Source data:
=== Section Start ===
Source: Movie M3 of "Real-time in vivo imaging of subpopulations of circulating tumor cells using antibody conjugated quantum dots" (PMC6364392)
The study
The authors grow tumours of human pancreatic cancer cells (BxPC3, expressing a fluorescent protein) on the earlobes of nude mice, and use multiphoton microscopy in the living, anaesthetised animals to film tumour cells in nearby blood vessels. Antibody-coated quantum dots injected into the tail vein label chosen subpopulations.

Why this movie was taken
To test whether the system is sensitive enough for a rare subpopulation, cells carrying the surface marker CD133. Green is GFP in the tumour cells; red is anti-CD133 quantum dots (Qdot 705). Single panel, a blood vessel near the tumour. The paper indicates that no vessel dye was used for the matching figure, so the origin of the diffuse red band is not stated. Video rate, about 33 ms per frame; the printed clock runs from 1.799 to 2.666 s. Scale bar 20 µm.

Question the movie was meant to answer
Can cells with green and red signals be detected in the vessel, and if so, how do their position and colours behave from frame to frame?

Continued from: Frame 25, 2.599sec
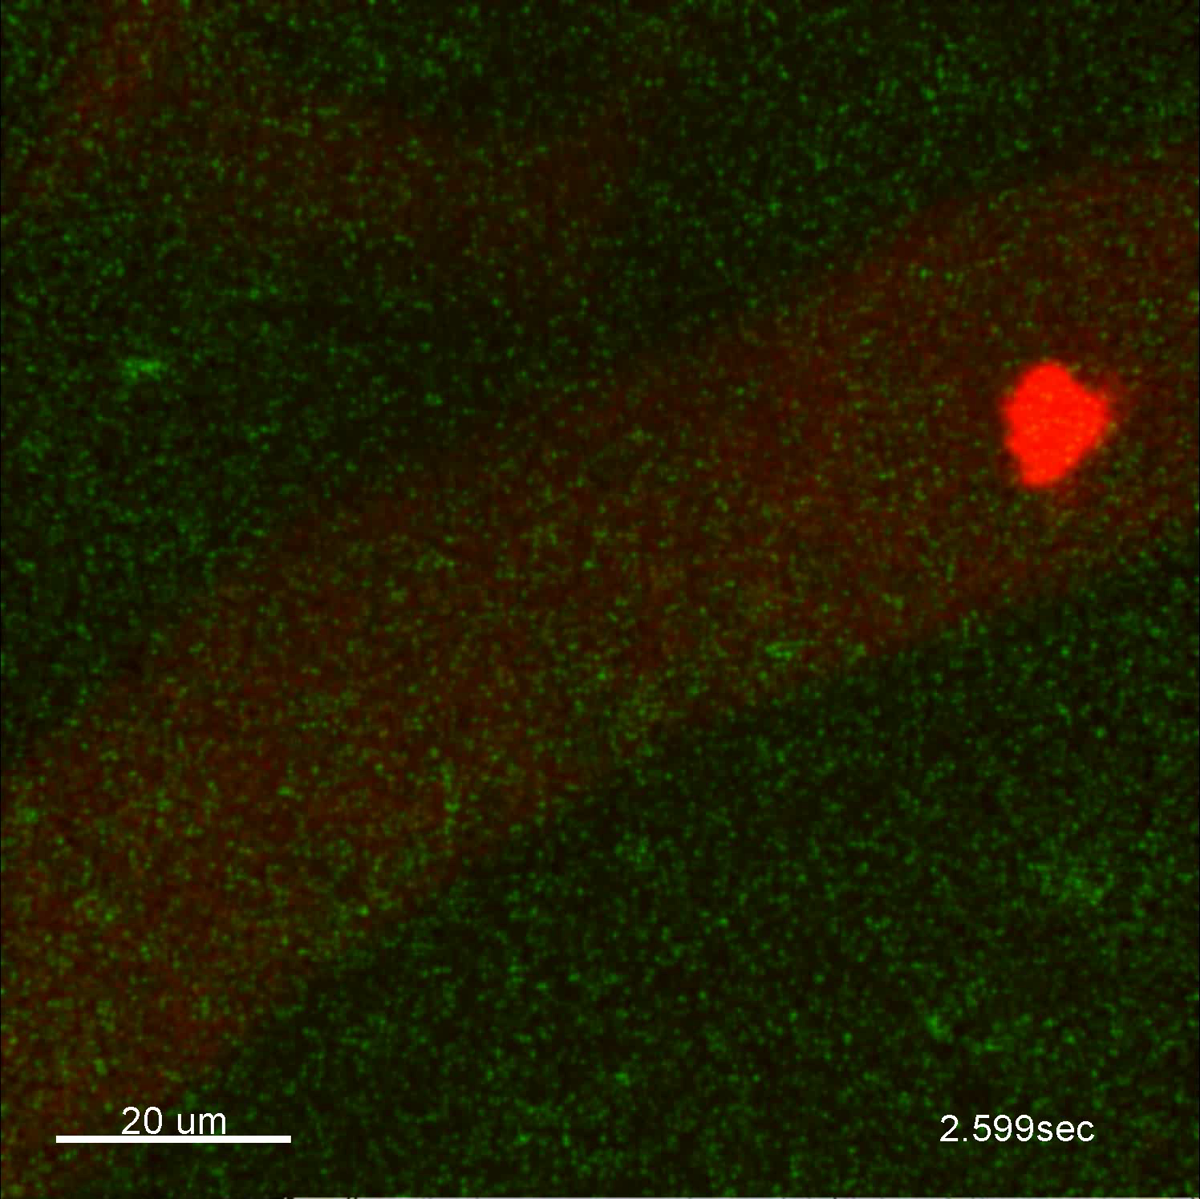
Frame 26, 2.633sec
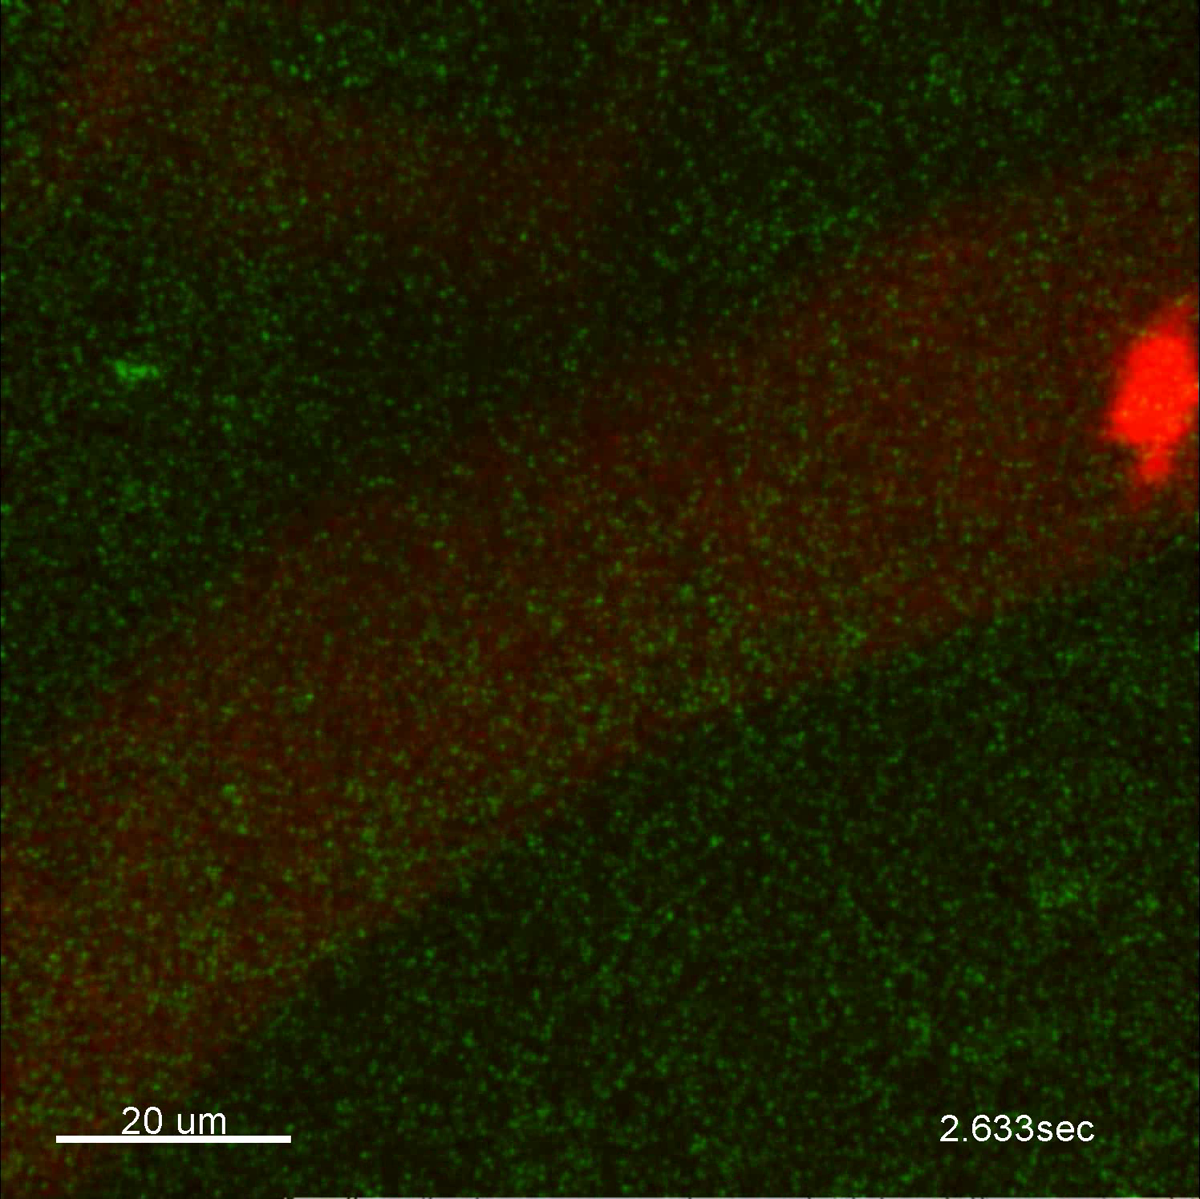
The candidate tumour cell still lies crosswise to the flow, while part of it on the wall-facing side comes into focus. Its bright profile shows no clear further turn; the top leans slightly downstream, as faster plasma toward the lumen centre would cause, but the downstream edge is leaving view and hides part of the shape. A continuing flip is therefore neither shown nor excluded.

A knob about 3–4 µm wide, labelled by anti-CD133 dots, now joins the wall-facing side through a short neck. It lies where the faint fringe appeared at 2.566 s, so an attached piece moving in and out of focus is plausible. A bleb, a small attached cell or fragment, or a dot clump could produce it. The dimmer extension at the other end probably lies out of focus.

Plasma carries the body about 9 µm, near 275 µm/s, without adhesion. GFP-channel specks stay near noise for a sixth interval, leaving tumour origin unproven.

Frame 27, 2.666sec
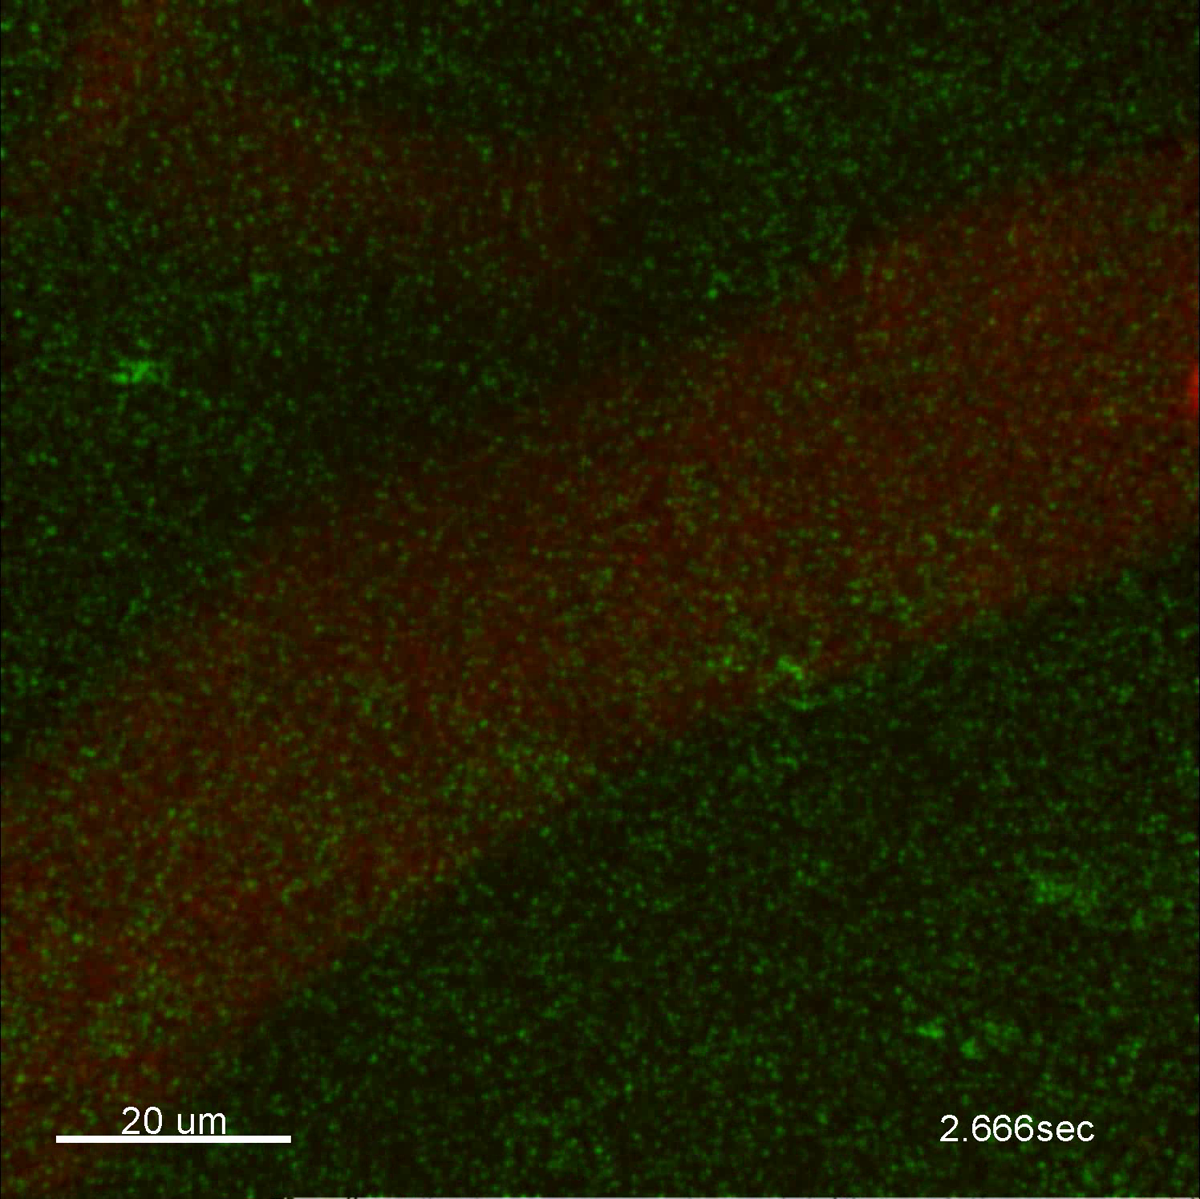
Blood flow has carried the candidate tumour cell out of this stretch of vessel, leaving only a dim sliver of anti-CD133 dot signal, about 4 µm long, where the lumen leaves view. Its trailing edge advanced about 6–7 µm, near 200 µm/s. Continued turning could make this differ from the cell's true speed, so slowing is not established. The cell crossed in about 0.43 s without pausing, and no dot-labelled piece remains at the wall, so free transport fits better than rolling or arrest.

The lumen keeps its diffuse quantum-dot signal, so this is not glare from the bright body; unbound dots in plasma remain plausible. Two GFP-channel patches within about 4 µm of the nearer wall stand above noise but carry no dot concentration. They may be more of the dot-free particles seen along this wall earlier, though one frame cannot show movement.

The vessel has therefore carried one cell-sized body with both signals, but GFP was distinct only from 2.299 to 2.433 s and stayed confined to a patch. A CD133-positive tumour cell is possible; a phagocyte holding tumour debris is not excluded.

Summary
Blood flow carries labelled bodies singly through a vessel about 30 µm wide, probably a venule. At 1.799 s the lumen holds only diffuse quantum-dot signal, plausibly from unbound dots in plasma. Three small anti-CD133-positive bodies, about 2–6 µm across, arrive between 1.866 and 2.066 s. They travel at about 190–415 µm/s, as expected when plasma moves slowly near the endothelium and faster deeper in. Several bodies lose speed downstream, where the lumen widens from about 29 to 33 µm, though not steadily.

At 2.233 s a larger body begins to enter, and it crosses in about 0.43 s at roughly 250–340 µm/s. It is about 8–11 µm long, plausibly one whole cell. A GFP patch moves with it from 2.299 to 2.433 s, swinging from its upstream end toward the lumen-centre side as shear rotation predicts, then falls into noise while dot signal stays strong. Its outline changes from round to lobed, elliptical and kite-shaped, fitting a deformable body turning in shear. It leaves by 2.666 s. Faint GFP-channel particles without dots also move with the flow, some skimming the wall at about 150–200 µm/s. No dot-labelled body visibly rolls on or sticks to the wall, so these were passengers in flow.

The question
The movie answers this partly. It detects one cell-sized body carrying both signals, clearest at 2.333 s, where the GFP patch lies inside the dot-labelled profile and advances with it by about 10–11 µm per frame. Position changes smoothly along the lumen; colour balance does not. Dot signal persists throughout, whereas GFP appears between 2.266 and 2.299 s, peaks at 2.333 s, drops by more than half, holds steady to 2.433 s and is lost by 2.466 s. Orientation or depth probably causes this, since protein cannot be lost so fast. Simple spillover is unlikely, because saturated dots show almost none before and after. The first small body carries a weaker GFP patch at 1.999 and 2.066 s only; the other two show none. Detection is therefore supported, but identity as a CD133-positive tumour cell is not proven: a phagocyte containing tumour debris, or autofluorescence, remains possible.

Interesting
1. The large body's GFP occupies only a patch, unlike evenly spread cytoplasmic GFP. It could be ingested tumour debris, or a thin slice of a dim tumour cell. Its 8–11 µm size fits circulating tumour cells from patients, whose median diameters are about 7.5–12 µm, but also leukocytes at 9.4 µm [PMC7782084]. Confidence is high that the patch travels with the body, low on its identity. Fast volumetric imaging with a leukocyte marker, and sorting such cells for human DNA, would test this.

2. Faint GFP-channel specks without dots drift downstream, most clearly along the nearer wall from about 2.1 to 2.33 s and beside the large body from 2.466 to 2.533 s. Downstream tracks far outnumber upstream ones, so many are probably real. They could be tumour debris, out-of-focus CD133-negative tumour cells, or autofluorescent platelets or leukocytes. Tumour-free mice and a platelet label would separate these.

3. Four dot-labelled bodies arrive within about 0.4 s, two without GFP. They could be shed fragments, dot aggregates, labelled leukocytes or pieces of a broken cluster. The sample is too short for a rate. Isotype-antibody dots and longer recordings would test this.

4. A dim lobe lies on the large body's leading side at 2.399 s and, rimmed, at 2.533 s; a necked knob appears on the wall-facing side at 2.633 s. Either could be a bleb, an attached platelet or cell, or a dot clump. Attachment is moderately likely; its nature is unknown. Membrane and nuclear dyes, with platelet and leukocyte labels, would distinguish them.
=== Section End ===
▶ **EXERCISE GOAL**: Scan the records above, then copy out each line that mentions "subpopulations".

▶ **TASK ANSWER**:
Source: Movie M3 of "Real-time in vivo imaging of subpopulations of circulating tumor cells using antibody conjugated quantum dots" (PMC6364392)
The authors grow tumours of human pancreatic cancer cells (BxPC3, expressing a fluorescent protein) on the earlobes of nude mice, and use multiphoton microscopy in the living, anaesthetised animals to film tumour cells in nearby blood vessels. Antibody-coated quantum dots injected into the tail vein label chosen subpopulations.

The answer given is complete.